Be Technically Literate.
One good skill to emphasize in your search for a drug lab job would be your familiarity with current technology. Lab work is definitely high tech, and if you know how to set up the mass spectrometer or how to follow proper procedures in sample keeping or how to rapidly run a few simulations, you are much better off than the poor schlub who can’t type very well.
It’s also important to be able to keep up to date on the new drugs and what things are looked for. Knowing lots of chemistry is vital; if you don’t know what that potassium chloride might do, it’s not a good thing.

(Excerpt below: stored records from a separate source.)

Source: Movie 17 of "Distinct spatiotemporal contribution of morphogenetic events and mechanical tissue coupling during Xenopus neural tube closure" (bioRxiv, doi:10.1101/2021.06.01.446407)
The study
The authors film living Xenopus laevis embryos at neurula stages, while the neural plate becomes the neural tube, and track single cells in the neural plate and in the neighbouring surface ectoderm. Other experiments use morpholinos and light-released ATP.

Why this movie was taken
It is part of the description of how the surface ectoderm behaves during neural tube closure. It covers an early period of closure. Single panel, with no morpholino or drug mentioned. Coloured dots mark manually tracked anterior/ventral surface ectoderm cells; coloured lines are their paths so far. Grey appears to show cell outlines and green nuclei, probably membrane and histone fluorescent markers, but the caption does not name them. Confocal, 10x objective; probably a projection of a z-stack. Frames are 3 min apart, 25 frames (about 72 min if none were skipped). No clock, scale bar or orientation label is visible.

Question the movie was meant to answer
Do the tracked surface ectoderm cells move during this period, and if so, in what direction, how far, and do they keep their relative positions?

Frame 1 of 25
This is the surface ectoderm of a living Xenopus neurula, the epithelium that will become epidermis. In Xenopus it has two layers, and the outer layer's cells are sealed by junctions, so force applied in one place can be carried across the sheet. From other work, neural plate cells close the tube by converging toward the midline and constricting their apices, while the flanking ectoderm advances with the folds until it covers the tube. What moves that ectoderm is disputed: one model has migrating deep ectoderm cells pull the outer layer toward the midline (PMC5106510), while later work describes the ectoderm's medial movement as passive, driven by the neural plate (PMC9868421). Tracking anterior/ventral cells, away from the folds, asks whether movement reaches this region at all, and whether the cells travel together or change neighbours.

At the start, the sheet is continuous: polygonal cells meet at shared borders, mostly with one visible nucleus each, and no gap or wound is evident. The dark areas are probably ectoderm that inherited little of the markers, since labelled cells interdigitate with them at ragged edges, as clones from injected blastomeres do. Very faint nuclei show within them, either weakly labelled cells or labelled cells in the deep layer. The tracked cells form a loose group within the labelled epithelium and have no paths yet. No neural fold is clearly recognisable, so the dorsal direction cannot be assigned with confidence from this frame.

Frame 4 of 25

Interpersonal skills are also integral to lab jobs. Labs can be stressful, with lots of tests done rapidly and with the same people over and over. If you can’t handle the guy across the table from you, it will greatly impact your job satisfaction and his. Learn how to get along in a fast-paced environment that requires lots of technical competence.
Also learn how to stay aware. Blissfully working away instead of noticing that mistake your coworker, who is quite stressed, is making could be quite bad.
Polish Up Your Chemist Credentials.
In fact, knowing chemical reactions can be pretty important. What happens if you are busy testing for one substance, and something else turns up? If you don’t recognize it, and therefore it passes you by, the testing agency will not be happy.
If you have the time and have been out of school for a while, why not take some short classes offered by a professional society or evening classes at the local university? These can go on the resume pretty fast. Someone who has recent lab work experience is valuable.
Studying on your own is also important. The pharmaceutical field is racing forward, with new discoveries every day. Forensics is also changing dramatically, and drug testing is in a constant struggle with people’s attempts to conceal their drug usage. It’s not just illegal drugs, either — look at alleged human growth hormones being consumed by athletes. Those substances are not illegal, yet the battle to test for them has been ever increasing. As a drug lab worker, you could be involved in testing for those. If you already know how to test for them when you apply for a job, you stand a much better chance of landing that job.
Be Thorough.
Lab work is painstaking. It’s easy to cut corners, but that always leads to disaster at some point. Mistakes in the lab, especially with drugs, can be fatal. Imagine tripping while holding that test tube full of something unknown or deadly. And imagine that blowing up into your face — whether it be illegal drugs (do you want to inhale a faceful of heroin?) or some untested new concoction.
It’s also important to document what you have done! In criminal testing environments the chain of custody is quite important, especially if it becomes part of the controversy at trial. You don’t want to have your procedures accused of being tainted in some fashion. It’s simple evidence handling, and if you blow a case, well…not so good on the resume.
For company drug labs it’s also important to have good, thorough records. Being able to retrace what you did is vital, just in case you produce either something particularly toxic and noxious or the first drug to cure cancer.
For drug testing labs mixing up samples is never a good idea, yet it’s easy to do if you are not thorough. Plus, following the procedures inaccurately undermines your results.
Use a Targeted Resume.
Since there are lots of drug lab jobs, use a targeted resume when you’re applying for one. If you think about it, the resume of someone looking to become a forensic lab worker will look very different from that of someone applying to research the effects of Viagra on rats.
Don’t forget to network! Maybe your good buddy Phil who helped you with that great liquid nitrogen trick you two pulled off in school knows of a job opening.
Best of luck in your job search, and may you end up with the test tubes a-bubbling!